Records from a data collection:
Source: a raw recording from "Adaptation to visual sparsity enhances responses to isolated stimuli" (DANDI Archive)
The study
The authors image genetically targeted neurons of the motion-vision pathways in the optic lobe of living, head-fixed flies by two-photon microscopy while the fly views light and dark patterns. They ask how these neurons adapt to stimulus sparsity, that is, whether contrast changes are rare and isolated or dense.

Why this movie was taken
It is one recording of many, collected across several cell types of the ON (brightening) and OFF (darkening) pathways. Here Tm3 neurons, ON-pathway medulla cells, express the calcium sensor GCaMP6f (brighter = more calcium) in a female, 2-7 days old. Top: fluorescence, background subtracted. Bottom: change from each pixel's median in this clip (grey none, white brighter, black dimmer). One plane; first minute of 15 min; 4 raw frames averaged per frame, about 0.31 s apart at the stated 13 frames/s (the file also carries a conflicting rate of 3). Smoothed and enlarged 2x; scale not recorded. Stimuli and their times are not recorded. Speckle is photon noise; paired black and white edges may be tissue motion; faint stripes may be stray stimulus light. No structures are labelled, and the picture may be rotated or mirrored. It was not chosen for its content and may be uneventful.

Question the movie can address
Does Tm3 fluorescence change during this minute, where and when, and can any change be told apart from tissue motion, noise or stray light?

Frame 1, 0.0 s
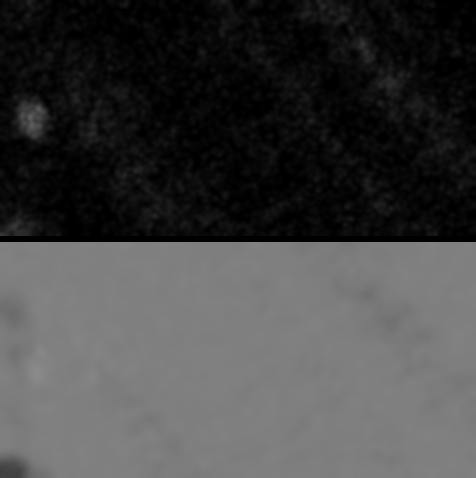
Tm3 neurons carry brightening signals through the medulla. Known anatomy puts each cell body in the medulla cortex, with arbors in several medulla layers and an axon ending in the lobula. L1 releases glutamate, which inhibits Tm3. When light rises, L1 hyperpolarizes and releases less, so Tm3 depolarizes, calcium enters and GCaMP6f brightens. Cholinergic Tm3 output then helps drive T4, the first direction-selective ON cells. The study asks whether such cells adjust their responses when contrast changes are rare rather than dense.

Here the labelled neurons rest at low fluorescence. Two faint, patchy, roughly parallel bands are probably rows of Tm3 arbors in different layers, each patch pooling processes from one or more columns. The compact bright body beside one band could be a soma or a thick neurite, and its brightness may reflect more indicator rather than more calcium.

Parts of both bands sit slightly below their clip median, and structures at the field edge nearest the bright body sit further below. Calcium there may therefore be lower now than later. However, the bright body is light on one flank with dimmer tissue beside it, which suggests a tissue offset from its usual position. One frame cannot separate displacement from calcium, so no response can be claimed yet.

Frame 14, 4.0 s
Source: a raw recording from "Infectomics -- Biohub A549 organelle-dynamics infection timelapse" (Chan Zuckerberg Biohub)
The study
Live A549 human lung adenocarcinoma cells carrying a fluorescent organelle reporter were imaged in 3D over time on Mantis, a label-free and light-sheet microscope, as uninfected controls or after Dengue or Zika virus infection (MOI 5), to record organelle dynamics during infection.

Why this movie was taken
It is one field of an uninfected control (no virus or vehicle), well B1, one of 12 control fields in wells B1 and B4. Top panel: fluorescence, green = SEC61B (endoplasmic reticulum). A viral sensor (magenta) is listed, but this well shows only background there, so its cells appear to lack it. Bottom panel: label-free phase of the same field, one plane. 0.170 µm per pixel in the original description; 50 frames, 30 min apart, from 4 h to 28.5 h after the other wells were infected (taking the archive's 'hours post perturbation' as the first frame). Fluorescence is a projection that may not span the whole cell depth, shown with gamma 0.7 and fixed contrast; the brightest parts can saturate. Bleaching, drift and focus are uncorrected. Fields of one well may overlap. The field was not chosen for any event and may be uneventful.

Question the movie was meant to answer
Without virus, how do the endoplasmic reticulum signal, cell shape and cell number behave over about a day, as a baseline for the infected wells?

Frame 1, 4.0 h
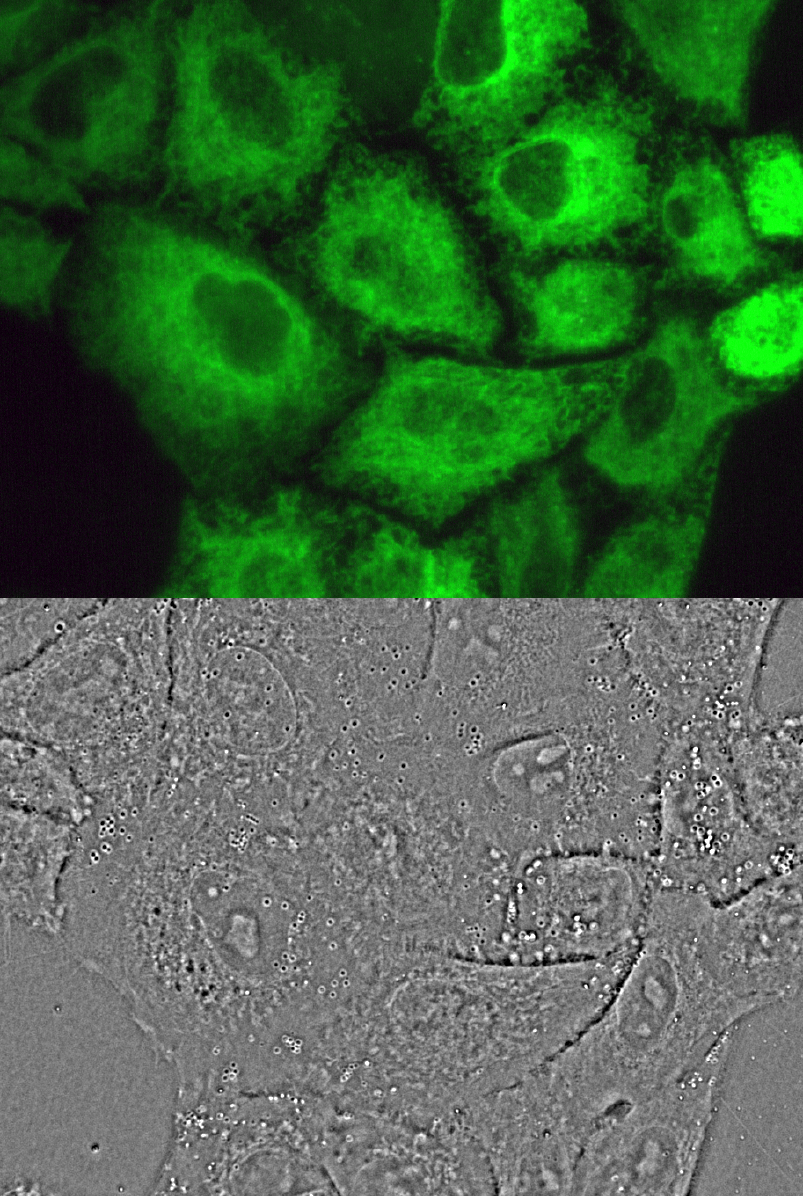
These A549 cells are epithelial-like lung carcinoma cells that spread, crawl, and divide about once a day in culture. SEC61B belongs to the translocon, the channel through which new secretory and membrane proteins enter the endoplasmic reticulum (ER), so the reporter marks ER membrane, including the outer nuclear envelope continuous with it. Dengue and Zika viruses build their replication sites from this membrane; this virus-free field asks how much the ER, cell shape and cell number change through ordinary growth, migration and division.

At the start, the cells form a nearly continuous sheet, mostly well spread and interphase-looking, with open substrate still available on two sides. Their ER is organised as expected: SEC61B rims many nuclei, is densest beside them, and thins into a lacy network of tubules toward the cell margins. Phase shows prominent nucleoli in most nuclei, consistent with active ribosome production, and many refractile granules, probably lipid droplets or other vesicles. The elongated cell below the centre differs: its nucleus is granular without distinct nucleoli, so it may be in late G2 or prophase. Reporter level varies severalfold between neighbours, probably from unequal expression and cell thickness. Two compact cells at the right edge are brightest; they may be thicker, high expressers or starting to round up, and one frame cannot separate these.

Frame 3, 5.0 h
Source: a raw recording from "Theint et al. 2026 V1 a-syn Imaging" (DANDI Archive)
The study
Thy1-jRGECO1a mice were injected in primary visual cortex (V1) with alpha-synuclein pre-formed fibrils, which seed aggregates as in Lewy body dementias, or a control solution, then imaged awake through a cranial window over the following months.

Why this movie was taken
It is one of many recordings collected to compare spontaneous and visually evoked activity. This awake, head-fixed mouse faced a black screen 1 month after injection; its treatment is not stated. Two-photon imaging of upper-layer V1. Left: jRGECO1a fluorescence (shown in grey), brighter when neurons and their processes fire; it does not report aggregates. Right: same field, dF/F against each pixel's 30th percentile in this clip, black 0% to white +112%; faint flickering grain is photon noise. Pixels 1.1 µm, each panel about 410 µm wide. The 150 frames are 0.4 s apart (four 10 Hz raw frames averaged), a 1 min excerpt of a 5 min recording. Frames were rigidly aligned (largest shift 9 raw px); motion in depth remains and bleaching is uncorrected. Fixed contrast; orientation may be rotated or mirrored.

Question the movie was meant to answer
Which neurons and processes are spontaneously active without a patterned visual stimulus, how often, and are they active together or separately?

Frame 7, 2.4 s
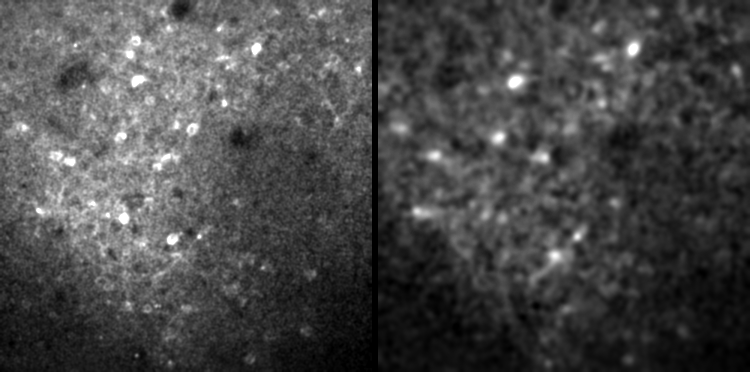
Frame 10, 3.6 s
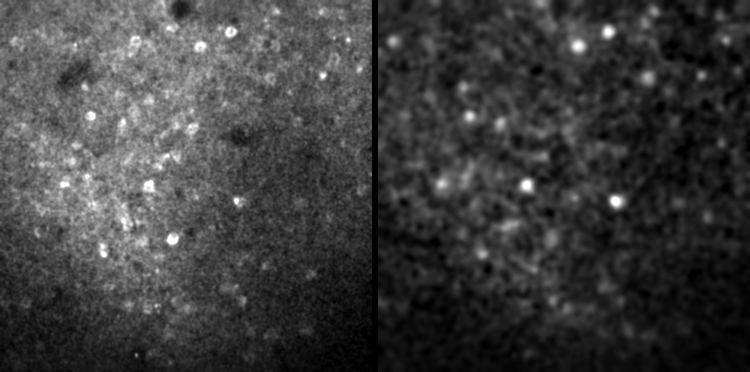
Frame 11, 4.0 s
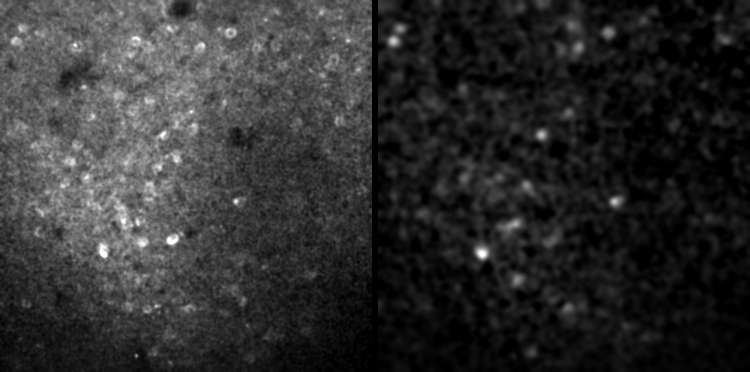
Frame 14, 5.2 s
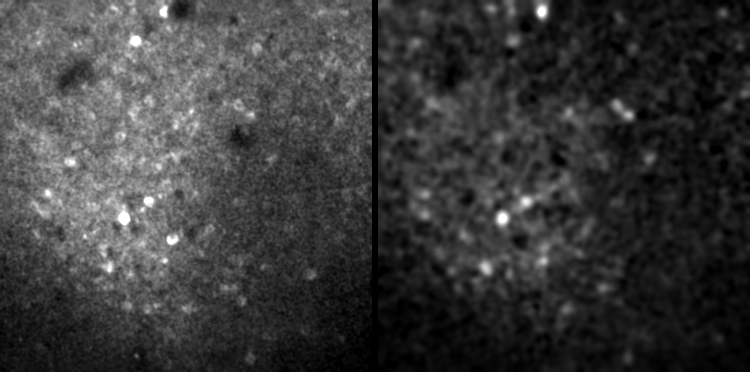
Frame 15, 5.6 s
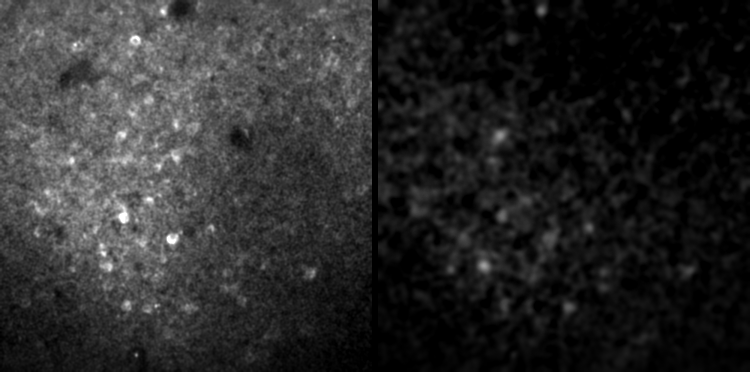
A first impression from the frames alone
Adjacent sources appear in opposite network states. An elongated source recurs at 2.4, 15.2, 16.4-16.8, 18.4 and 23.6 s, almost always during shared rises. A source about 10-12 µm away is seen at 5.6-7.2, 40.8 and 57.6 s, when neuropil is low. Two neighbours could differ in coupling to shared input: in other V1 work, adjacent neurons range from population-coupled 'choristers' to independent 'soloists'. Alternatively, both may be one oblique neuron, its dendrite seen when tissue shifts during rises and its soma at rest. The elongated shape favours this alternative, although other cells keep their positions in the same frames.

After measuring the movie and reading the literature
Neighbouring signals differ in joining shared activity
Of two small calcium sources 12-15 µm apart in a mouse's visual cortex, one flashed in 5 of 6 brightenings of the whole field and the other mostly fired once, just after one, which is ordinary variety between neighbours and not shown to be opposition.

What could not be tested comes first: there is no z-stack, no behaviour record and only one of five minutes, so which cells these are, and what drives the shared rises, is unknown.

In the first 25 s of this awake, unstimulated recording the whole field brightens repeatedly, then falls quiet. Two small sources lie right of a bright soma. A, a compact spot with an oblique tail, lights in 5 of 6 detected rises and never outside them (9 of 9 frames in the field's top tenth). Its coupling is at the 99th percentile of 168 active sources. B, an oval soma-like body 12-15 µm away, has three episodes, none in a rise, and only one is strong. The split survives every neuropil weight tried.

"Opposite" goes too far. Shifting B's timing at random gives equal avoidance about one time in four, and A and B are uncorrelated. B's burst begins in the frame after a rise, and its correlation with the field changes sign with the neuropil weight. B is best called weakly coupled.

The reader's alternative was one slanted neuron whose dendrite appears when tissue moves. B's contrast is 48 in A events, 45 in rises without A and 48 in quiet frames, so B does not clearly leave focus. A is visible at rest. B's burst adds about 150 counts to B and 5 to A. Measurements on the other side are small: B's far edge dims from 46 to 35, within one frame SD, much as in rises without A (39); the local profile allows about 10% spread into A; and image similarity falls in all rises. Two sources are favoured, two neurons inferred.

Processing could have shaped part of this. The right panel's 2.8 px smoothing exaggerates A's elongation, but spot and tail are in the left panel. Averaging four raw frames hides order within 0.4 s. Rigid alignment leaves depth motion. The one-minute excerpt holds every large rise in its first 25 s and one strong B burst, so it could by itself produce apparent opposition.

The pair is not unusual. Neighbours from opposite tails of coupling number 3 of 95 here and 8 of 575 in five other movies, about the rate for distant pairs. The pair itself was not found again. The source preprint could not be opened, and treatment is unstated, so nothing follows about alpha-synuclein. Intermixed coupled and uncoupled cells in mouse V1 are already described (PMC6557841). This adds one ordinary example, with evidence against the motion explanation.

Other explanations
1. One oblique neuron, soma at rest and dendrite when tissue shifts (about 8%). For: A's tail, the slight dimming of B's far side, and lower anatomy similarity during rises generally. Against: B's whole-mask contrast is unchanged (48, 45, 48) and A does not follow B's burst. Anatomy similarity (0.785 against 0.780) and the beside-A gap (0.63 against 0.65) match in A frames and rises without A. The decisive z-stack cannot be run. The similarity measure does fall in frame 48 (0.731), where A is off, but no frame with a known axial shift exists to calibrate it.
2. A brightens from a small axial shift without calcium change (about 6%). Small structures are sensitive to this (PMC7318612). A is visible at rest and the same anatomy tests are negative, but a micrometre-scale or local shift is not excluded.
3. Neuropil leak into A (about 1%). A exceeds its surround by 160 counts in events and 56 in rises without A; 9/9 frames remain in rises at every neuropil weight from 0.6 to 1.5.
4. B actively suppressed by the shared state (about 5%). p 0.15-0.25; its burst begins right after a rise.
5. Fibril pathology. Not testable.

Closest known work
- PMC6557841 (opened, passages), the nearest: two-photon imaging of mouse V1 superficial layers. Skewed correlations among pyramidal cells, no apparent fine-scale clustering ('salt and pepper'), network-uncoupled soloists including an SST subtype. Same: coupled and uncoupled cells intermixed in V1. Differs: known cell types, many cells, other indicators. What is left as new here: nothing in principle, only one further example pair.
- PMC7318612 (opened, passages): axial motion during running in mouse V1 changes brightness of boutons and much less that of somata. Same: the artefact rival. Differs: boutons, with a reference volume.
- PMC13171287 (abstract start only): choristers and soloists in macaque V1/V4, with local state fluctuations.
- PMC7224697 (abstract start only): population coupling and plasticity.
- PMC5030095 (abstract start only): cell-type-dependent running modulation in mouse V1, including darkness.
- PMC4449271, which I recalled as the original chorister/soloist paper, was not in the collection.

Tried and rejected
- Motion as cause: anatomy similarity, dark features, residual shift (at most 0.4 px whole-field), gap contrast and B's contrast did not separate A frames from rises without A; B's far side 35, 39, 46 in A events, rises and quiet.
- Neuropil weight 0-1.5: frame sets hold, but B's correlation changes sign.
- A-B anticorrelation: r 0.03.
- Excess of opposite neighbours over distant pairs: main 3.2% against 2.1%, others 0-1.8% against about 2%.
- Same field in the other mouse-329 movies: no match.
- First shift script failed on a library argument; rerun in a check.

- **TASK INSTRUCTIONS**: Copy out each line of the data that holds the string "aggregates".

- **TASK RESPONSE**:
Thy1-jRGECO1a mice were injected in primary visual cortex (V1) with alpha-synuclein pre-formed fibrils, which seed aggregates as in Lewy body dementias, or a control solution, then imaged awake through a cranial window over the following months.
It is one of many recordings collected to compare spontaneous and visually evoked activity. This awake, head-fixed mouse faced a black screen 1 month after injection; its treatment is not stated. Two-photon imaging of upper-layer V1. Left: jRGECO1a fluorescence (shown in grey), brighter when neurons and their processes fire; it does not report aggregates. Right: same field, dF/F against each pixel's 30th percentile in this clip, black 0% to white +112%; faint flickering grain is photon noise. Pixels 1.1 µm, each panel about 410 µm wide. The 150 frames are 0.4 s apart (four 10 Hz raw frames averaged), a 1 min excerpt of a 5 min recording. Frames were rigidly aligned (largest shift 9 raw px); motion in depth remains and bleaching is uncorrected. Fixed contrast; orientation may be rotated or mirrored.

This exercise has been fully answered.